In all instances the total loan-to value (LTV) you can borrow against your home is between 80 or 95 percent (depending on the terms of the lender).
Based on the figures in the previous example:
A complete remortgage up to 90 percent LTV could result in a total amount of £279,000. The borrower would need to repay the mortgage in the full amount (£208,400) and leave an amount of money of around £70,600, which can be later utilized (once all fees associated with it are paid) to make a substantial security deposit for a second home.
Second charge loans, with an institution that is willing to extend up to 95 percent LTV total, will give you the loan amount of 27.77 percent of your home’s value (your equity ), with 5percent remaining in the property, which would give you an overall LTV for each mortgage of 95 percent). This would be £86,087. The second charge will not need to be repaid of the original mortgage , and it would reduce any early repayment charges you’re responsible for.

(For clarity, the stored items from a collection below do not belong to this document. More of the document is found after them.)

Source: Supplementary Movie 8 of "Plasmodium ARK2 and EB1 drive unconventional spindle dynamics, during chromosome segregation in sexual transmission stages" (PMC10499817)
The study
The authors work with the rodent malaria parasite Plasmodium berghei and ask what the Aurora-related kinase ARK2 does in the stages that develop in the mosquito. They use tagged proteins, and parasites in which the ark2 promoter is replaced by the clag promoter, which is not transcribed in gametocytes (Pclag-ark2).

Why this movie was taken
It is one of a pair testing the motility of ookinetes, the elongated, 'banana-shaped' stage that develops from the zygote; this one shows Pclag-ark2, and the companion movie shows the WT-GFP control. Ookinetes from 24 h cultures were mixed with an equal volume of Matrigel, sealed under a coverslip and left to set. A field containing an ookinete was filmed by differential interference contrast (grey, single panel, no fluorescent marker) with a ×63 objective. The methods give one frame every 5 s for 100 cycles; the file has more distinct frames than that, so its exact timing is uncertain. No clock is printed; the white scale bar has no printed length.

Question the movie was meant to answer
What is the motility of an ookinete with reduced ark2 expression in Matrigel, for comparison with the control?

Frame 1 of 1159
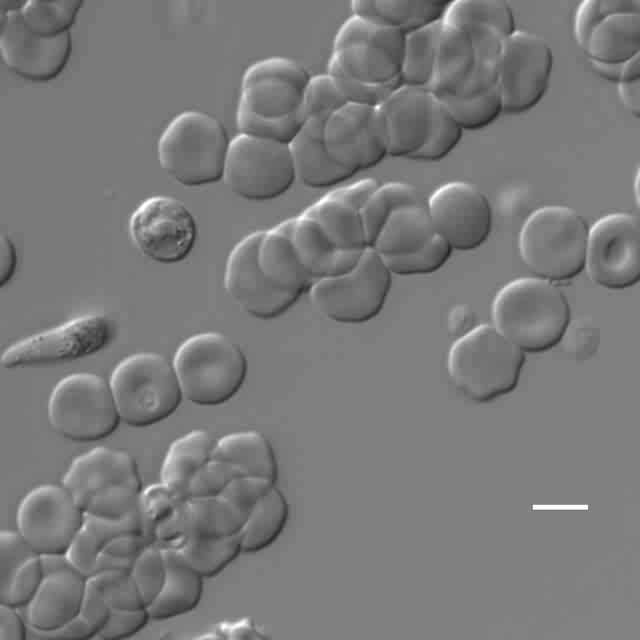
The ookinete is the motile, invasive stage of the malaria parasite, which in the mosquito must cross the midgut wall before forming an oocyst. It grows out of the zygote and is held in shape by subpellicular microtubules and the inner membrane complex beneath its plasma membrane. From other work, its apical end secretes adhesins such as CTRP, and an actin-myosin motor in the pellicle drives them rearward, so the anchored cell glides forward, often along a corkscrew path in Matrigel. ARK2 works with EB1 at spindle microtubules; silencing ark2 in the sexual stages tests whether the ookinetes that do form can still glide.

Here one parasite has reached an elongated, polarised form, lying beside a row of three red cells. It tapers to a smooth, narrow end, while its broader end holds coarse granules, probably including haemozoin inherited from the blood stage. That end blurs, so the cell probably tilts through the gel. The narrow end may be apical, as in the zygote's outgrowth, but direction of travel must decide. The round, granular cell nearby is probably an unconverted female gamete or zygote. The clumped mouse red cells are passive landmarks, against which gliding can be told from drift. One frame cannot show motility.

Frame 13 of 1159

Refraining from early repayment charges doesn’t mean that a second charge is the only option the factors that influence the terms of your deal such as interest rate, affordability and terms are all relevant when you’re looking for a refinancing. To receive a no-obligation estimate or to get advice to discuss your options, why not call us?

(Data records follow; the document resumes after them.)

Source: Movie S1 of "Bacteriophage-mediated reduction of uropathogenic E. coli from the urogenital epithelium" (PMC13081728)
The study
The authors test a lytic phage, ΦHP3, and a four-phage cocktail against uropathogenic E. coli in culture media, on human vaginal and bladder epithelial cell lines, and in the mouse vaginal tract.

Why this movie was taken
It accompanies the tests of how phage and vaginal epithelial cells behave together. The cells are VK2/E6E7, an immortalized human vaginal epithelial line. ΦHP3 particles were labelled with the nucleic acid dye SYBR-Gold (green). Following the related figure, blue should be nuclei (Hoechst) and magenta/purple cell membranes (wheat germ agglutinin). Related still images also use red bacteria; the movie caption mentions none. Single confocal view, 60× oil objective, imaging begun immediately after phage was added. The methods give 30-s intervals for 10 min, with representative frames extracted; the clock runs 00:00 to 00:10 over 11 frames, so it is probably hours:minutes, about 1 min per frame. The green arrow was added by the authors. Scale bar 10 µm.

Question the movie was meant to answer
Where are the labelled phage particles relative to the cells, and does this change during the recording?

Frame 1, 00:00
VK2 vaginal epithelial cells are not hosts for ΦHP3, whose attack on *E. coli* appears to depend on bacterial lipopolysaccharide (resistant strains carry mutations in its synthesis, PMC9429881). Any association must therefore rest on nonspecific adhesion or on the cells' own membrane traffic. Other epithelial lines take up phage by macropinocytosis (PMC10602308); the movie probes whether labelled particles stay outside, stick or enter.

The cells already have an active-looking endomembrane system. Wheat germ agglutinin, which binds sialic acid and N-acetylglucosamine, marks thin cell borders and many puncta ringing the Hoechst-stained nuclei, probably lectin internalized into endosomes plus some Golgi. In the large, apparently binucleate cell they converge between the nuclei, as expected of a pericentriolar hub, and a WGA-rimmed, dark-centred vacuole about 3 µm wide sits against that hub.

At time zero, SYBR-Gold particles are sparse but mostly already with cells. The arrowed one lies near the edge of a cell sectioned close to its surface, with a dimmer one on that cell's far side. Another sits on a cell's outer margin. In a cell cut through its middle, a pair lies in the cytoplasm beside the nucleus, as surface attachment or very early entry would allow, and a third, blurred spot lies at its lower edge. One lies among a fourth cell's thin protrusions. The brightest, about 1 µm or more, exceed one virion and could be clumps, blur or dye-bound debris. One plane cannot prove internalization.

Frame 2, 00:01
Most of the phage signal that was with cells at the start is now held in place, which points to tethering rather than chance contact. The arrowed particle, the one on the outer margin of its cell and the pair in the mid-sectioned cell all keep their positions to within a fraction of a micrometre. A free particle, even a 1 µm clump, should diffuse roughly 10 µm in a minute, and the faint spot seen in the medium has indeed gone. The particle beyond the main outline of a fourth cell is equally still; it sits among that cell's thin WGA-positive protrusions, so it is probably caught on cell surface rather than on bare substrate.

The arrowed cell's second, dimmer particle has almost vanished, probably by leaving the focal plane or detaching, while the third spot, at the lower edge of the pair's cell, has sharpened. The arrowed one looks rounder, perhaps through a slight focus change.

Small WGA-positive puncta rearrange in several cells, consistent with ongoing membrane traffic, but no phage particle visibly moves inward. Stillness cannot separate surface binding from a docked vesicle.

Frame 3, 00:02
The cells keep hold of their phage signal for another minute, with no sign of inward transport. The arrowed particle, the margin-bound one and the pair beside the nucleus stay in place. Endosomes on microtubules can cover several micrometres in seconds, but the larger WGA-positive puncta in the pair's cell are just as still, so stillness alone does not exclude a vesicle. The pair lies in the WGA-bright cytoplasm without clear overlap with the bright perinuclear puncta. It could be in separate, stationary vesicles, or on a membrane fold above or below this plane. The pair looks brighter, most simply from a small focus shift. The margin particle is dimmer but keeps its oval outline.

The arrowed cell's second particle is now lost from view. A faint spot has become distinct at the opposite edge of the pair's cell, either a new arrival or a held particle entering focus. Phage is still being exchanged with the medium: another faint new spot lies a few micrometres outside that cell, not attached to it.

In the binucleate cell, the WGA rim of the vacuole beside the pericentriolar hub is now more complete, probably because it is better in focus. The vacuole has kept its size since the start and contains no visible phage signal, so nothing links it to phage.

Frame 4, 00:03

The higher the LTV of your loan, the more flexible your options are and the higher the interest rate you could be expecting.
Your earnings
The amount you can borrow will be determined by the income you earn. Most lenders allow an amount of 4 times your income but some will be able to consider 5x as well as some will stretch up to 6x.
Income doesn’t only refer to your salary, however. Mortgage lenders are prepared to consider your total annual income, which could include everything from steady dividends and bonus payments up to tax credits maintenance, child benefits.
There is a chance to gain an impressive increase in the amount of your loan if you provide careful documentation of your income. It is crucial to be aware of the source for each portion of your earnings since mortgage lenders examine each source in a different way – for instance, many lenders will only look at the 50% of your annual bonuses.
Affordability
Your financial capacity is determined by analyzing your current earnings and subtracting your expenses. This is crucial in the case of remortgages as well as second mortgages because you’ll be taking on the burden of financial responsibility over your current situation.
The mortgage lender must be responsible and want to verify affordability prior to they will consider increasing the amount of any existing mortgage , or considering you for a new one. Simply put, if don’t prove you can pay for the additional cost the application is likely to be denied.
Remortgaging may come with costs – there’s the fees for the lawyer and the agent to take into consideration, but perhaps most importantly , if you’re attempting to repay your mortgage from an earlier date as part of a refinancing plan, you’re likely to be charged early repayment fees.
It is essential to include the cost of these expenses into your plans Our remortgage experts can be of assistance.
With years of expertise, we’re able to examine your costs in detail and recommend solutions that reduce them and help keep costs down in the event that you decide to pursue the possibility of a second mortgage at a later date in the contract.